本論文以現場可規劃邏輯閘陣列(Field Programmable Gate Array,FPGA)實現應用於永磁同步馬達的感測與無感測速度控制IC，電路實現方式採用階層式、模組化的設計方式，降低其複雜度，並以電路並用的概念，降低邏輯閘數量，達到最佳化的目的。弦波型永磁同步馬達的控制方法，包括使用線性型霍爾感測器之速度控制架構，以及以定子磁通估測為基礎之無感測速度控制。首先利用線性型霍爾感測器訊號做為轉子位置之參考，達到磁場導向控制的目的。另一方面，無感測演算法以磁通鏈增量與正規化的反抗電動勢函數估測轉子角度變化量。此無感測演算法對於因數位化處理的量化誤差，以及回授訊號的雜訊所造的轉子角度估測誤差具有內迴路的自動修正機制。數學分析與電腦模擬驗證了此方法的強健性。然而，馬達參數的變異，以及回授訊號的不準確仍會導致估測誤差，對此本論文亦呈現分析與模擬之結果。根據這個以定子磁通估測為基礎的方法，本論文提出一種新型的演算法，此新型演算法加入了估測反抗電動勢峰值為另一個參數，藉由調整其比重能得到較原演算法為佳的估測性能。所設計之數位電路，藉由ModelSim/Simulink/PSIM軟體進行系統整合模擬，並分析取樣頻率對轉速估測之影響，以期所設計的控制系統能達到快速與精確的速度響應。本論文所設計的IC具有可程式化的特點，且透過JTAG下載線可觀測控制IC內各個參數及變數。實驗結果驗證了使用線性型霍爾感測器以及無感測控制方法的可行性與性能。

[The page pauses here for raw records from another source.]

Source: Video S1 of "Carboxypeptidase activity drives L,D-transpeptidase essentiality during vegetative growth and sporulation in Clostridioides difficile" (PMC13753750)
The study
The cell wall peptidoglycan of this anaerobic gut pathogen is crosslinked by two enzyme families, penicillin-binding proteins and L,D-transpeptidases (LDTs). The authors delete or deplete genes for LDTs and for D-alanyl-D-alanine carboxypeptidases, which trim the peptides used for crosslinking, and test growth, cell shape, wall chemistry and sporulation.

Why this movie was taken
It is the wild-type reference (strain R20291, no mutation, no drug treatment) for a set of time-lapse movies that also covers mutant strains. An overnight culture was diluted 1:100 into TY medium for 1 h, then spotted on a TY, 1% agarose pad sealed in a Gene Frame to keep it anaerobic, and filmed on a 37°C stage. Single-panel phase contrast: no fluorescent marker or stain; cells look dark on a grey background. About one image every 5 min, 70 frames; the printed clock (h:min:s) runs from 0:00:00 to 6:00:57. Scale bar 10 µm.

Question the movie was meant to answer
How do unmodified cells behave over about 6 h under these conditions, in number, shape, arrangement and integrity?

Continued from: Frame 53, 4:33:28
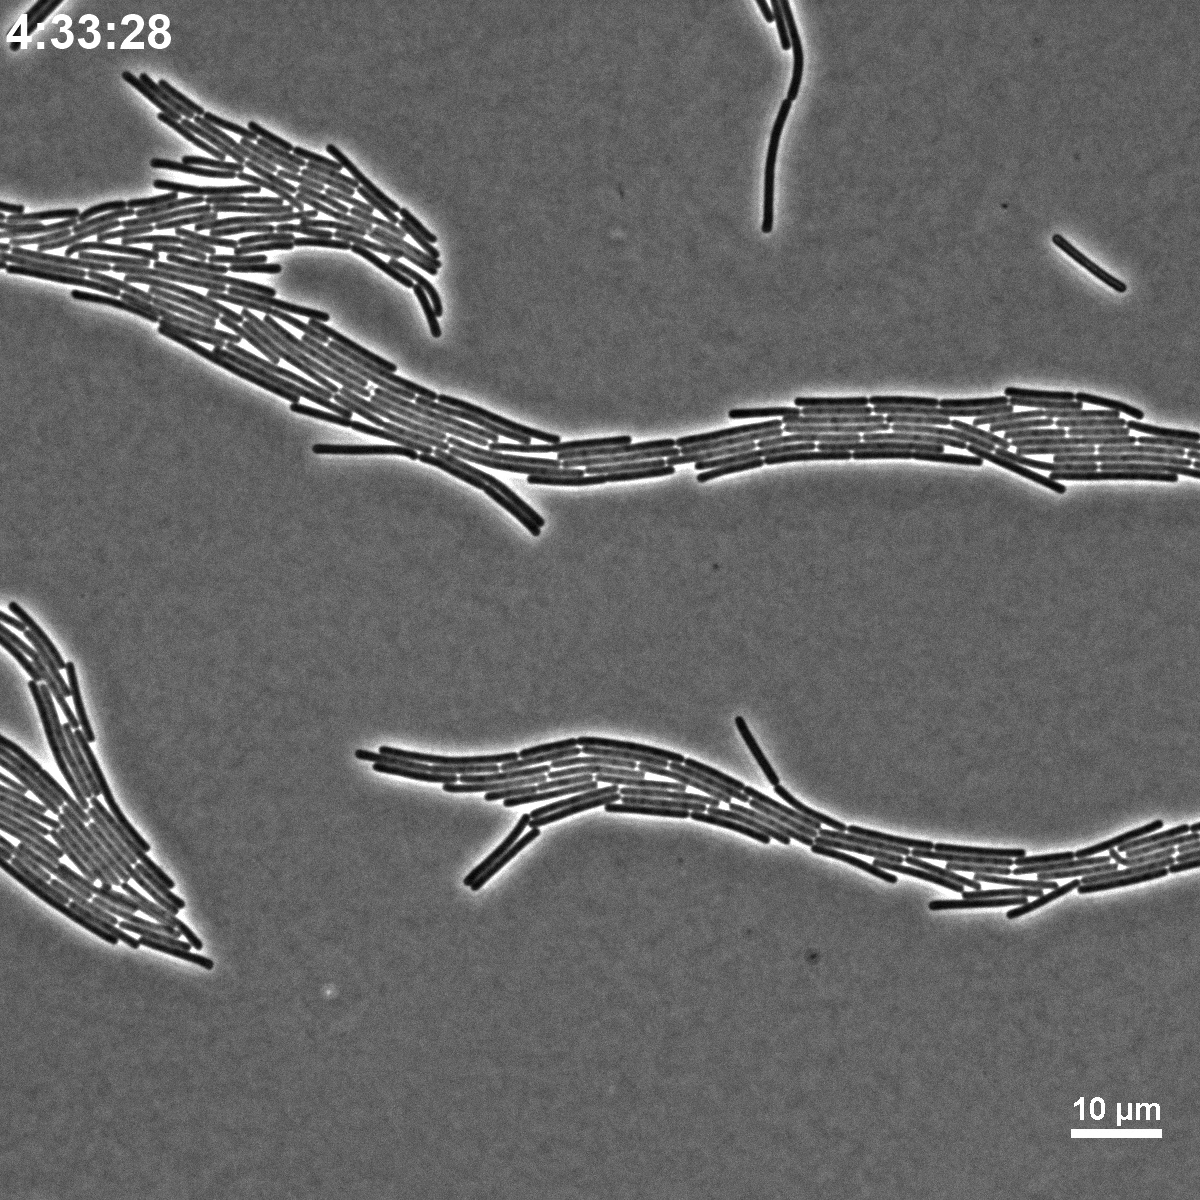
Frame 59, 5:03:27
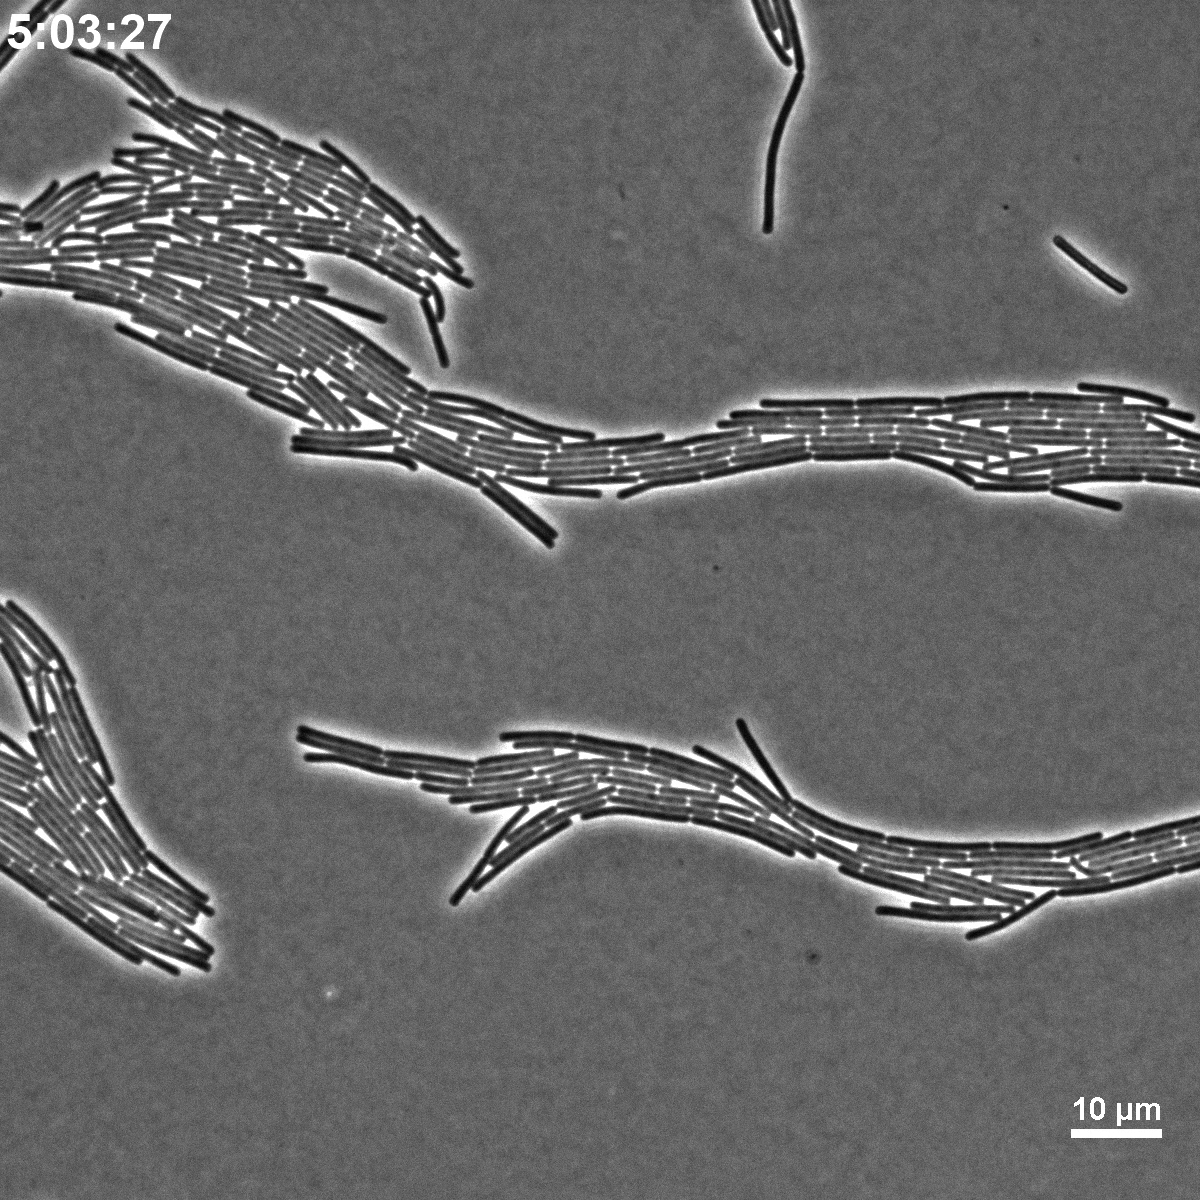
The crowded upper mass is now rearranging from inside, because cells there keep lengthening and splitting with little room to advance. The cleft fills further with short cells. On the opposite flank, freed cells rotate from about 4:53 until a small stack lies steeply across its neighbours, and another cell swings down beside the protruding rod. This fits compression turning cut chains sideways. At the field border another stack turns crosswise by about 4:58, its poles meeting a short, dark stretch that is probably the pair's slow daughter, still fixed in place as an obstacle.

Some cells are probably starting to ride over others. Along the outer flank a dark pole lies across its neighbours from about 4:53, and near the compact pack's tip a few cells look paler and blurred, as tilted or overlapping cells would, though damage cannot be excluded.

The slowdown persists outside the crowd. In 30 minutes the upright lineage's end cell goes from about 14.5 to 18 µm and the lower bundle's side cell from about 8.5 to 10 µm, doubling in roughly 80–110 minutes. That bundle's tip advances about 7 µm, half its previous rate, and the splayed pair opens. Depletion or waste therefore remains plausible.

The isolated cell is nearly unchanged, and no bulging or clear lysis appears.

This thesis presents the design and implementation of a sensors or sensorless speed control IC for permanent magnet synchronous motors (PMSMs). By using the hierarchical and modular realization strategy, the designed circuit can be re-used to reduce the design complexity and the total gate counts for optimum design. Two methodologies are presented: 1) a speed control architecture employing linear Hall effect sensors, and 2) a sensorless speed control scheme with a flux-based rotor position estimation algorithm. By using linear Hall effect sensors, the rotor position information can be obtained, and flux-oriented control (FOC) is achieved. On the other hand, the sensorless algorithm uses the incremental values of flux linkage and the normalized back-EMF functions to estimate incremental rotor position. An internal closed-loop correction mechanism within this algorithm can correct rotor position estimation drift, which could due to quantization error of digital processing or measurement noise. Mathematical analyses and numerical simulations demonstrate robustness of this sensorless algorithm. However, motor parameter variations and measurement inaccuracies still introduce rotor position estimation error. Sensitivity analyses to motor parameters and measured signals are also presented. According to this flux-based sensorless approach, a new algorithm is proposed. The estimated back-EMF peak value is involved in the new algorithm as an additional parameter. By tuning the weighting of the new parameter, better performance than the original algorithm’s can be obtained. By using ModelSim/Simulink/PSIM, the system-level simulation can be achieved and the influence of sampling rate on speed error is also presented. All registers in the proposed control IC can be observed via the JTAG download cable. An experimental platform has been constructed and results are given for verification.